Preventing tooth decay
There are a number of different actions a parent can take in a bid to limit the risk of tooth decay among their children. Smile Architect dental clinic professionals advise parents to avoid the consumption of milk when falling asleep. Babies who require the use of a bottle for comfort before bed time should be given a dummy or water as a protective alternative.
In addition, it is vital for guardians to monitor the signs of tooth decay in an infant upon the first signs of tooth eruption. Checking the side of the tongue for dull spots every two weeks should prevent the issue from worsening.
What is a dental sealant?
A dental sealant is a natural-looking mini-filling, which is used to prevent the onset of cavities after the growth of permanent back-teeth molars. They may also be utilised to limit the risk of decay in areas where the teeth are particularly fissured or grooved. The protection offers children an effective level of protection against the development of potentially harmful bacteria.
A fissure sealant, which can be provided by your Smile Architect dental clinic professional, is a colourless protective liquid, which hardens with the application of a concentrated beam of ultraviolet light. The permanent fixture can remain in place for a number of years if they are cared for effectively as part of an everyday routine.
Used in dentistry for a number of decades, the procedure is usually carried out soon after the adult teeth present themselves in the mouth this usually takes place when a child reaches approximately six years of age. The second molar teeth, which emerge when a youngster is around 12 years old, can also be fissure sealed.
Children who have issues with decay in other areas of their mouth could also benefit from the use of fissure sealants to provide a solution to a problem that is likely to worsen rapidly.
Is there braces for children?
Growth modification treatment cannot be done in adults. If a person requires correction of severely disproportionate or displaced jaws after the growth is over, then orthodontic treatment alone would give a compromised result.

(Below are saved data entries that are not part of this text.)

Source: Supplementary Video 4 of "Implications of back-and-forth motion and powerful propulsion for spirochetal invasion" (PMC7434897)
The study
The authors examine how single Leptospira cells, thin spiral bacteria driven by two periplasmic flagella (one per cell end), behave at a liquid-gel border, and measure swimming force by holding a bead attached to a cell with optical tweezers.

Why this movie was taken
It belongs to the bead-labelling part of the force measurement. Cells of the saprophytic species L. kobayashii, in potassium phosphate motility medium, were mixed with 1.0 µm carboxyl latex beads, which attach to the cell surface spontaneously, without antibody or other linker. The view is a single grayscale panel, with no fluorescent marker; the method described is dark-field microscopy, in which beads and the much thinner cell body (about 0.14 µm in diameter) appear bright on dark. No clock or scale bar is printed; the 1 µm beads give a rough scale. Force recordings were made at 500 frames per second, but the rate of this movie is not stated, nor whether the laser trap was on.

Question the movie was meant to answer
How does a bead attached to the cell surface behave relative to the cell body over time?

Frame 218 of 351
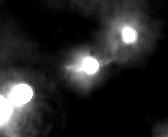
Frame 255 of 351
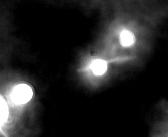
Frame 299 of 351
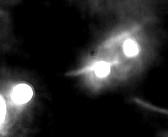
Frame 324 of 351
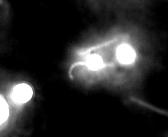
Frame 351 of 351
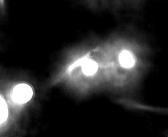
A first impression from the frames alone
Cell body slips past an almost stationary bead over about 20 frames. Seen: between the sheet frames 281 and 299 both tips shift toward the hooked side by a similar amount, well over half a bead diameter, while the bead barely moves. Averaged over each slide, this looks faster than the earlier slide toward the hook (frames 31-91). Inference: the anchor slips along the outer membrane with little force passed to the bead, or something else (weak trap, surface contact) holds the bead. If a bead can slip like this, a bead held in a trap could under-report swimming force. Caveat: the far tip shows a bright end-on spot at 291 and its arm looks longer again by 341, so foreshortening may contribute.

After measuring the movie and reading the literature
Leptospira cell slides past its attached bead
In one episode of about 20 frames, one spiral bacterium slid along a bead stuck to its surface by about one apparent bead width while the bead stayed nearly in place, an example of the bead movement that the authors themselves made this movie to show.

What could not be tested comes first. The movie has no depth information, no stated frame rate and no stated trap state, so cause and force remain inference. The finding rests on one cell and one episode.

The cell carries a bead near its middle, with a body arm on each side. Between about frames 281 and 299 the body shifts toward its left end while the bead stays roughly in place. I read the tips by eye, then again on shuffled, unlabelled panels before opening the key. Both readings agree: the left arm grows from about 20 to 38 px, the right shrinks from about 33 to 18, the sum stays at 52-60 px and the two are strongly anticorrelated. In the camera frame the tips move 16-19 px left, while the bead starts and ends at the same x. That is about one apparent bead width.

Foreshortening alone would not lengthen one arm as the other shortens. A trap is unlikely, because the bead drifts across the field with no fixed return point. The first reader's 'faster' is true only of averages.

Some measurements go against a simple story. After frame 304 the arms move back, but their sum falls to 45 px, so curling or tilt contributes there; the bead also moves opposite to the right arm's growth, which leaves active bead transport open. Two automatic tracers failed.

The best account is ordinary: the cell swims, drag holds the bead back, and the attachment slides on the outer membrane. The paper says so. It describes bead movement by antigen mobility and drag for antibody-coated beads, reports movement with unlinked beads (Video 4), and measures force on cells with a posterior bead. The supplement titles the movie accordingly, and a review credits earlier antibody-linked observations to Charon et al.. Only the size and rate of this one slide are unreported.

The suggestion that slip lowers trapped-bead forces is not supported. In Video 5 the arms trade length over frames 403-439, but the lengthening during the large pull leaves the lower arm almost unchanged, and the overall correlation is weak. In Video 7 the bead stays at the cell end. The 24 force traces in Fig. S1 and Fig. 4 carry no arm lengths. Arm lengths alongside each force trace would settle it.

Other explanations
(1) Foreshortening or curling only, about 9%. For: end-on spot at 291; summed length falls 11 px in the return phase; decisive 3D test not possible. Against in 281-299: a rigid tilt shortens both arms, but one grows 18 px as the other loses 15, repeated blind. (2) Laser trap holding the bead, about 4%. Against: it drifts over 30 px in x with no return point, unlike the trapped bead of Video 5; y jitter 2.7 px per frame against 0.4 for the immobile bead. Jitter alone is weak, since the trapped bead also jitters about 1 px in its own movie. (3) Contact with glass or the neighbouring cell, about 8%. For: another filament comes close from about 286. Against: slip starts at about 281 and the bead keeps jittering. (4) Active transport of the bead without net swimming, about 9%. For: over 304-338 the bead moves about 8 px left as the right arm lengthens. Against in 281-299: a force-free pair should move apart, yet the bead has no net x displacement (inference from drag).

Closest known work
Nearest opened: PMC7434897 (the source), same movie and same statement that beads move on the cell body; left over is only the measurement of one episode. PMC8837006 (opened, review): summarises Charon et al. 1981, antibody-linked beads moving along L. interrogans, and Tahara et al., crawling by mobile adhesive outer-membrane components; same phenomenon, different linker and species. Tahara 2018 was tried under a recalled id and is not in the open collection; Charon 1981 was not found by search. PMC7419657: search abstract only, crawling on kidney cells.

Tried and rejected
Automatic arm tracing failed on overlay. Ridge kymograph is confounded by halo and second bead. Lower-left bead lost by the tracker later, so its jitter is from earlier frames. My earlier claim that Video 5 shows about 14 px slip between frames 301 and 411 is narrowed. Blind reading of 24 panels: from 161-300 to 320-355 the upper arm grows 44 to 59 px but the lower barely changes (30 to 28; sum 74 to 86), which fits uncurling, not slip. Only over 403-439 do they trade (upper 66 to about 53, lower hidden in 2 panels, then 17 to 24). Overall correlation -0.43 in 22 panels. The earlier claim that the cell 'slides back' after 304 is likewise narrowed.

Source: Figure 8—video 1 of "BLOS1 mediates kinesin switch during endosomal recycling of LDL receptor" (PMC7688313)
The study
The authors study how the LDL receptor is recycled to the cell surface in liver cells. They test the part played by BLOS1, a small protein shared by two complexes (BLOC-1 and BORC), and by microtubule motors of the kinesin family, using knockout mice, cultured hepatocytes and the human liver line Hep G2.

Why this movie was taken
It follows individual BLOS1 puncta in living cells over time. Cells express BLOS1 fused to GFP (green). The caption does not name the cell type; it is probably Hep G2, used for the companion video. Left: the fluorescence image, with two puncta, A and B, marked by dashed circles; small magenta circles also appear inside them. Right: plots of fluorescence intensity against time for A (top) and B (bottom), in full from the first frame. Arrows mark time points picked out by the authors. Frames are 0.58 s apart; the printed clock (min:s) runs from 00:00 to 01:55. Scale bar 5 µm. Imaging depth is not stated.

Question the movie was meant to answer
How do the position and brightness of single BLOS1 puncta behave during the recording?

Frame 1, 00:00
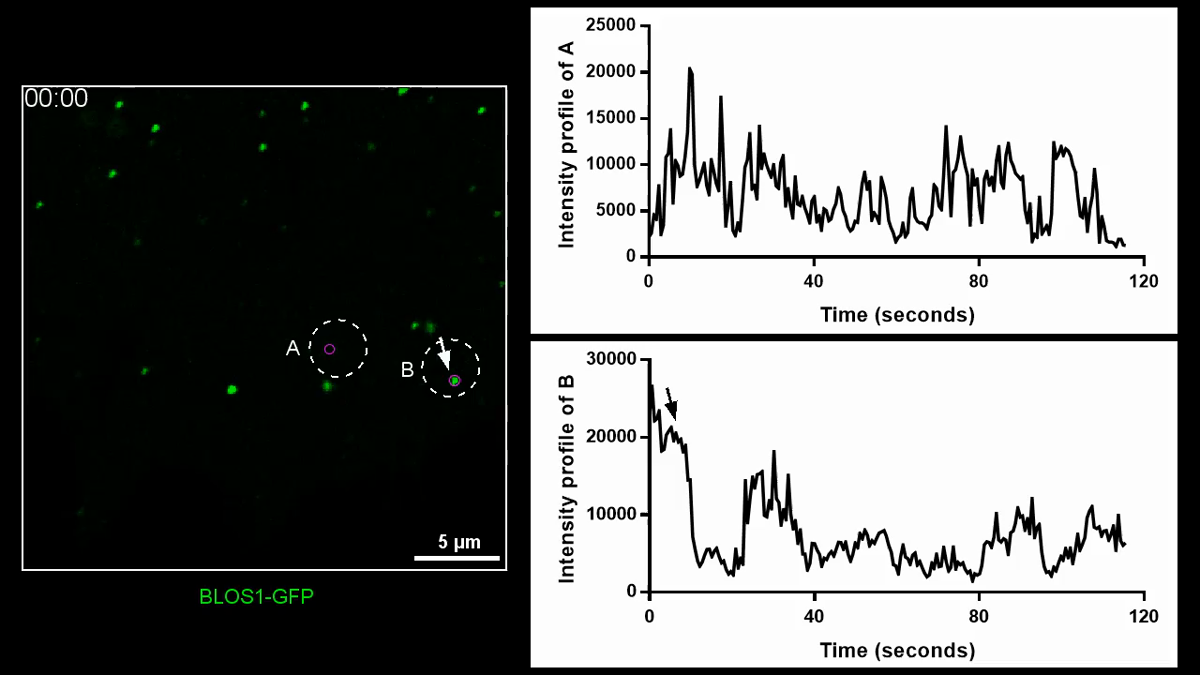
In liver cells, the LDL receptor carries LDL in by endocytosis, releases it in acidifying endosomes, and returns to the surface in recycling carriers. BLOS1 belongs to two cytosolic complexes that act on this endolysosomal system: BLOC-1, which in other cells is needed to lengthen recycling tubules that carry the kinesin KIF13A (PMC9081326), and BORC, which couples lysosomes to kinesins for movement toward the cell periphery (PMC7478246). BLOS1 therefore sits where membrane sorting could meet microtubule transport. The movie tests whether single BLOS1 assemblies stay put, travel, or gain and lose protein.

At the start, BLOS1-GFP is concentrated in scattered puncta of widely differing brightness. A very dim haze between them, probably cytosolic BLOS1-GFP, outlines the cell margin about 3–4 µm beyond B and 7–8 µm beyond A, so both sites lie in peripheral cytoplasm. The puncta are probably clusters of complexes on endosomal or lysosomal membranes, but no membrane, LDL receptor or microtubule marker is present to identify them. Site B holds a compact, bright punctum, and its trace begins near its maximum. Site A has almost no signal, about a tenth of B's, although a separate punctum lies just outside its circle. A's low signal may mean that little BLOS1 has assembled there, or that the structure lies elsewhere or out of focus. One frame cannot reveal movement or turnover.

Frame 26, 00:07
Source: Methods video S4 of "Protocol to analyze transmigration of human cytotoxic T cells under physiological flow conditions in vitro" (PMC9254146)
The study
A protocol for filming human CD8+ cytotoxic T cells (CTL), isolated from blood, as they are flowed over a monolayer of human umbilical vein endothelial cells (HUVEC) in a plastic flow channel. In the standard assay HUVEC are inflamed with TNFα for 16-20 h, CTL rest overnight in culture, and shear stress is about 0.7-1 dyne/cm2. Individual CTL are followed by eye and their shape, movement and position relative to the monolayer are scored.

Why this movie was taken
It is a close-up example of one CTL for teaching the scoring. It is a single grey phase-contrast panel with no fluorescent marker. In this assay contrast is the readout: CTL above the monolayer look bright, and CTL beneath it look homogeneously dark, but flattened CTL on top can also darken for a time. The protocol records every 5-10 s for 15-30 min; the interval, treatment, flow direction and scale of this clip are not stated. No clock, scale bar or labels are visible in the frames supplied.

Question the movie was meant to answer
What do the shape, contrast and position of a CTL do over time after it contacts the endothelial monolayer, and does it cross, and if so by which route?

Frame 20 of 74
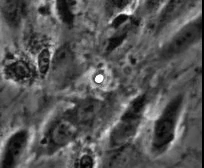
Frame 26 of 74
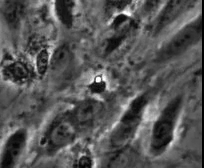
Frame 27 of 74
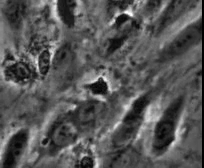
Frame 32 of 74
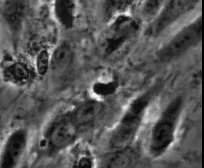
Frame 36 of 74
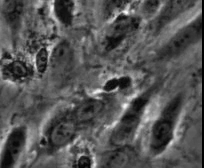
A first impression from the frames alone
The dark body swaps sides around the pinned point before the cell leaves. Frames show most dark area above the bright spot at 21-23, a second lobe below it at 23, and nearly the whole dark body below it by 26. A leftward process follows at 27-28 before the cell finally leaves rightward. If the pinned point is a pore (inference), the CTL tested several directions beneath the sheet while its rear was still held in the pore, so searching under the endothelium began before crossing was complete. Lobes searching on top around an anchored uropod could look the same.

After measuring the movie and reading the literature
Crossing T cell switches sides before slipping under
In one filmed killer T cell, a small bright part stayed fixed on a blood-vessel cell layer while the dark spread-out part shrank on one side and grew on the opposite side, before the whole cell went dark and moved away; whether the first dark part lay above or below the layer cannot be told.

The decisive test, depth imaging with labelled membranes and junctions, does not exist for this clip, and the anti-ICAM-1 control movie (mmc10) could not be opened. The side switch is therefore seen; its place above or below the endothelium is not.

A killer T cell lands, stays round and bright, then darkens around a bright point that moves less than a pixel from frame 20 to 26. The dark part is mostly above it at frame 21 (39 of 42 pixels), biased upward at 22-23 (94/68, 73/43), and wholly below by 26 (0/122). Frame 25 copies frame 24, so this is five exposures of one cell. The lower lobe is present by frame 22, so one lobe fades as another grows. The leftward process at 27-28 comes at or after loss of the bright knob, so only two directions are shown while it is visible.

Contrast gives mixed evidence. The upper lobe's centre (17-18) is as dark as the later body (16), unlike the grey-cored flat cell of mmc9. But the knob shrinks to 6 pixels and regrows to 29, which fits the authors' apical 'spreading' followed by rounding (Fig. 2A). In mmc1, cell 1 made an equally solid dark lobe, lost it and became round and bright. That is either spreading on top or a withdrawn probe; either way, solid darkness is not proof of crossing. I put lobes beneath at about 50% and spreading on top first at about 38%.

Of 11 usable hand-picked mmc1 events, 2 swung 60 degrees or more. Cell 5 went from upper left to below, but its first arm looks grey-cored. Cell 42 went -41 to 33 to -42 degrees, with its spot bright only for the outward part. Just 1 of 11 changed to the opposite side; most did not switch. So the main-movie event is uncommon in this sample, and no rate can be given.

The paper labels this cell transcellular with 'undirected spreading post TEM', placed after crossing. The nearest paper opened, PMC5810271, already shows T cells exploring beneath endothelium and retracting in 11 of 40. What is left as possibly new is one large lobe exchanged for its opposite around a fixed point. 'Testing directions' and any cause remain inference.

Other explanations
1. Spreading on top, then crossing (about 38%). The upper lobe is the apical 'spreading' phenotype of Fig. 2A (dark body with a bright spot), followed by partial rounding, and only the lower lobe enters. For: Fig. 2A and its legend (spreading 'quickly followed by a depolarization'); knob regrowth at f24; mmc1 cell 1, which darkened and rounded up again; mmc1 cell 5, whose first arm looks grey-cored by eye while its second lobe is solid dark. Against: the main upper lobe has no grey core at f22-23. Cell 1 can also be read as a probe beneath that was withdrawn, so it does not decide.
2. Passive push by flow (about 7%). For: the lobe moves from top to bottom, the likely flow direction inferred from one arriving cell. Against: the first lobe forms upstream; later processes go left and right; mmc1 cells leave in several directions.
3. Focus, drift, duplicate-frame or splice artefact (about 5%). Against: small drift, known duplicates, fixed landmarks, dark area growing smoothly over f24-27.

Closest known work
Nearest: PMC5810271 (opened). T cells under flow, imaged by DIC plus IRM, extend protrusions through junctions 'to explore subendothelial spaces', and 11 of 40 retracted pseudopods to the apical surface on meeting endothelial focal adhesions. Same: probing and withdrawal before commitment, with a method that does show which part is beneath. Different: at junctions; no opposite-side exchange around a fixed knob in the passages read. That exchange, in 1 main-movie cell, is all that is left as possibly new.
PMC8121105 (opened): serial block-face EM shows CD4 T cells sending numerous protrusions into and across brain endothelium before the nucleus passes, more through the cell body than junctions, read as searching. Different: fixed cells, protrusions up to about 1.7 microns, mouse.
PMC6051341 (opened): THP-1 monocytic cells scored for zero, one, two or more subendothelial pseudopods; non-cleavable L-selectin gives many. Different: cell type and perturbed state.
PMC9254146 (source): spreading phenotype and undirected spreading after crossing.

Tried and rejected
Drift and duplicate checks do not explain the exchange. Nearest-spot tracking locked onto halo, so the larger angles it gave are not used; replaced by a fixed anchor on 17 hand-picked mmc1 cells. Of these, 22 fell outside the anchor; 12, 31 and 35 gave drifting bearings or swollen areas consistent with merging into dark background; 25 and 28 lacked a stable isolated lobe. These 6 are excluded by my judgement; their nominal swings (cell 12 95 deg, cell 25 70 deg) are not counted. Usable: 1, 4, 5, 9, 15, 32, 33, 36, 37, 42, 49. Homogeneous darkness as a test of depth: rejected as decisive because of mmc1 cell 1, and the hole count in a check did not detect the grey core seen by eye in cell 5. Template match of the main clip in mmc1: best 0.24, no sign of the same field at scales and frames tried. mmc3: no pinned spot with dark lobes in sampled frames. mmc9: grey-cored flat cell, no pinned spot. mmc11: overview only. mmc5: technical video by legend, not viewed. mmc10 (ICAM-1 blocked, no crossing), the best apical-spreading control, was not opened because the five-movie limit was used, so that test is missing.

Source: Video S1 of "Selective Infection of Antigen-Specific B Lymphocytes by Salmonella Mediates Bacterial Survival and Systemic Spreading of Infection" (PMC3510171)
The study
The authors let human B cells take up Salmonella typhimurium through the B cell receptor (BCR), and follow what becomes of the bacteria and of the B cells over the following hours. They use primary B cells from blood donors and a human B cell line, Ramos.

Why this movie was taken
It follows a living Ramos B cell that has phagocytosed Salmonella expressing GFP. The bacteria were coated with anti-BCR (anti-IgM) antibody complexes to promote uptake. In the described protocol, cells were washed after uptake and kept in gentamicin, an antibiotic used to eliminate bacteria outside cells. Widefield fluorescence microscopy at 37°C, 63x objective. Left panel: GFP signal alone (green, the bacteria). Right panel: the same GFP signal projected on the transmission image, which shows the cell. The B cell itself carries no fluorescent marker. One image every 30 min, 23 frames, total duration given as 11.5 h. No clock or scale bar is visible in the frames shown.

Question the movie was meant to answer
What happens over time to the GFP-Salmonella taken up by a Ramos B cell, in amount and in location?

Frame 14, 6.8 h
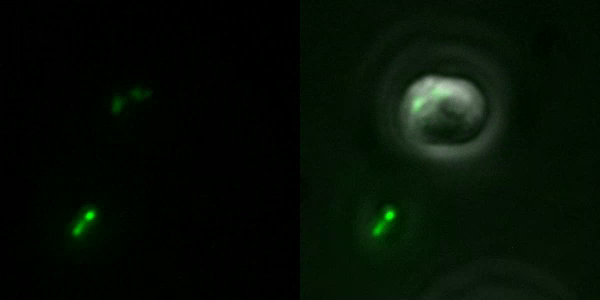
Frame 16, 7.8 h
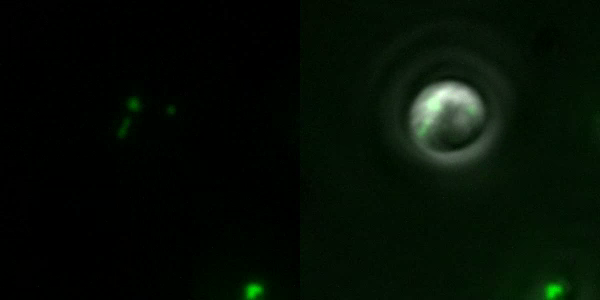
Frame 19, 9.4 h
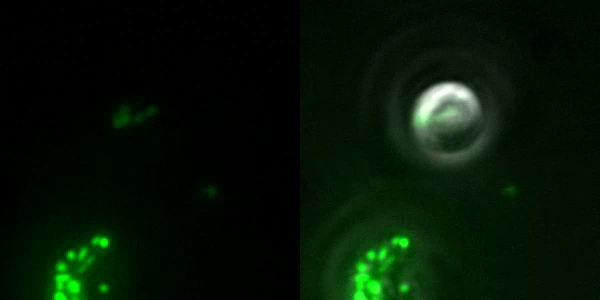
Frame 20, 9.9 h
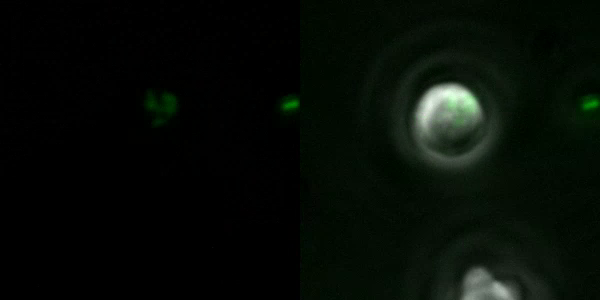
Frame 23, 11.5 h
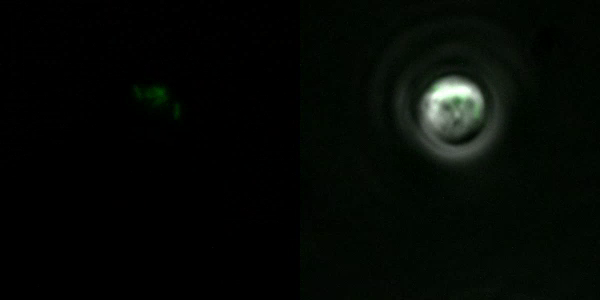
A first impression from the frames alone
A neighbour holds a dozen or more very bright Salmonella while the followed cell stays at a few dim rods. Seen: at 9.4 h a pale, low-contrast neighbour carries at least a dozen bright bodies, many along one side of its outline. The followed cell, in the same exposure, has about four to six dim rods. Inference: restraint of growth may be a state of each B cell that is lost in some cells, perhaps when the host dies, since this neighbour lacks the refractile look of the followed cell. It could instead have taken up more bacteria at the start, or bacteria may have stuck to its outside. Its earlier history is not seen.

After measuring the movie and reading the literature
One pale neighbouring cell carries many bright Salmonella
In a single frame, one faint, possibly dead neighbouring cell carries at least eleven bright bacteria while the followed cell has a few dim ones; this fits growth that the paper already reports in this cell line, and the snapshot cannot show how the load arose.

The tests that would decide this finding, a death dye, an outside-only stain and the earlier history of the neighbour, cannot be run on this movie. What exists is one loaded cell in 1 of 23 frames.

That snapshot is real. At 9.4 h a pale round cell at the lower left edge carries at least 11-12 separate GFP bodies. The followed cell in the same frame has 3 resolved peaks, or about 4-6 rods by eye. Its transmission signal is normal while the neighbour's is low (median 92 against 14), so this is not frame-wide scaling. A circle fitted to the neighbour's halo puts all 12 peaks at 4-35 px, within an edge ring near 38 px; this fits bacteria inside or on the surface. The 8.5-fold GFP total is not a count, because bodies are also brighter and pixels saturate.

The reader's frame range fails: the frame 18 edge and frame 20 lobed cell are bright with little GFP, and cannot be identified with the frame 19 cell.

The reading that restraint is lost here uses the wrong contrast. The followed cell is the paper's example of growth, 2 to 5 bacteria. Ramos CFU and GFP rise about twofold and lux about 4.4-fold. The paper places restraint in primary B cells. My own trace of the followed cell supports only modest growth: mostly 15-20k early, 24-33k late, but 20k in the last frame.

A link to death is published for primary B cells. In Video S3, GFP jumps from about 12k at frame 23 to 249k at frame 31. Against a tight link, it had already risen from about 4k to 12k, and the jump comes nearly 10 h after the stated onset of apoptosis. Infected primary B cells stayed viable in Fig 3D.

Best explanation, about 50%: a dead or dying Ramos cell with multiplied bacteria. Death, position and division are all inferred. Rivals: outside attachment 18%, a live cell at another focus 16%, high uptake 13%, artefact 3%. The loose body in the same frame is dim (45), so brightness does not favour attachment.

Uneven Salmonella loads are known in HeLa and growing and non-growing subsets in mouse B cells; growth inside dead hosts is known for M. tuberculosis. One targeted search found no Ramos per-cell distribution. What remains new is one undescribed cell. Tracking many Ramos cells with both stains would settle it; interest is low.

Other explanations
1. Bacteria stuck to or colonising the outside of a dead cell: about 18%. For: many lie on one side; loose bodies appear from about 5.8 h, some as bright (up to 242). Against: 12 of 12 peaks project within about 35 px of a 38 px edge ring, though that also fits surface bacteria seen from above; medium holds 10 µg/ml gentamicin. The loose body in the same frame is dim (45), so the brightness argument for this rival is weak. Not excludable.
2. Living Ramos cell with ordinary growth, pale because of focus or height: about 16%. For: growth in Ramos is published (2 to 5 in one cell, about 2x mean GFP, 4.4x lux at 8 h); the neighbour has a dark edge ring and halo unlike the followed cell, which a focus difference could give. Against: its bacteria are sharp.
3. High uptake at the start: about 13%. For: 20 bacteria per cell were offered. Against: only 9.4% of positive primary B cells held 3 or more at 0 h; no Ramos distribution given. Not excludable.
4. Display or exposure artefact: about 3%. The followed cell has its usual brightness in the same frame.

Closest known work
Nearest: PMC3510171 (source, opened): same culture; growth in Ramos, and growth in a primary B cell after apoptosis. Left as new: only that 1 pale Ramos neighbour holds 11-12 or more bodies in 1 frame.
PMC3374820 (opened): HeLa cells at 8 h hold from under 10 to over 100 Salmonella, about 11% hyper-replicating, with propidium iodide; same uneven load, epithelial host.
PMC12130668 (opened): replicating and non-replicating Salmonella in mouse splenic B cells; population reporter, not counts per live cell.
PMC5319838 (opened): M. tuberculosis grows in dead macrophages and is controlled in live ones, timed with a death dye; other bacterium and host.
PMC3427505 (opened): uneven Salmonella counts per macrophage from uptake; supports the uptake rival.
PMC4240163 (opened): review; few bacteria in B cells, citing Souwer.

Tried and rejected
Linking the frame 18 edge, frame 19 cell and frame 20 lobed cell: unproven. Mask-based followed-cell trace and its 2.7x ratio: mask failed in frames 5-6. Integrated ratio as a count: saturation, glow and brighter single bodies. Brightness as a sign of external bacteria: not kept, the same-frame loose body (45) is dimmer than the followed cell (70). Halo-circle fit as an inside/outside test: bodies fall within the outline but surface bacteria would too. Display scaling. A Ramos per-cell distribution in print: one targeted search, none found.

Only surgical correction of one or both the jaws combined with orthodontic treatment would give the best possible result in such cases.
Teeth become irregular or protruding when the jaws are smaller and the teeth are bigger. Spaces develop among teeth when the teeth are smaller and the jaws are larger. Any irregularity of the teeth can be treated orthodontically even at the age of 40 to 45 years. It is not the age of the patient but the condition of the tooth-supporting bone that determines the feasibility of orthodontic treatment.
For the correction of crowded or protruding teeth, it becomes necessary to remove two permanent teeth from each jaw. This creates spaces in which the front teeth are moved to align them and relocate them in a better position. Removing teeth does not affect the eyes or any other part of the body. It is not necessary to remove teeth in cases where spaces exist among teeth. These can be closed by moving the teeth.
Removable or fixed orthodontic appliances, commonly known as braces, are used to align and relocate teeth. Fixed braces have much better control over the tooth movements and hence give much better results. Usually metal braces are used but now tooth-coloured ceramic braces (also known as clear braces) are also available which are aesthetically more acceptable.
In younger patients sometimes we do treatments called 2 X 4 appliance where only anterior 4 teeth and posterior 4 teeth are attached with orthodontic braces for minor teeth correction before going onto some other training appliances.
Is there braces for children?
Sometimes we use Trainers which are products from Myofunctional research Co in Australia for training and modulation of growth in young children in the range of 6-12 years.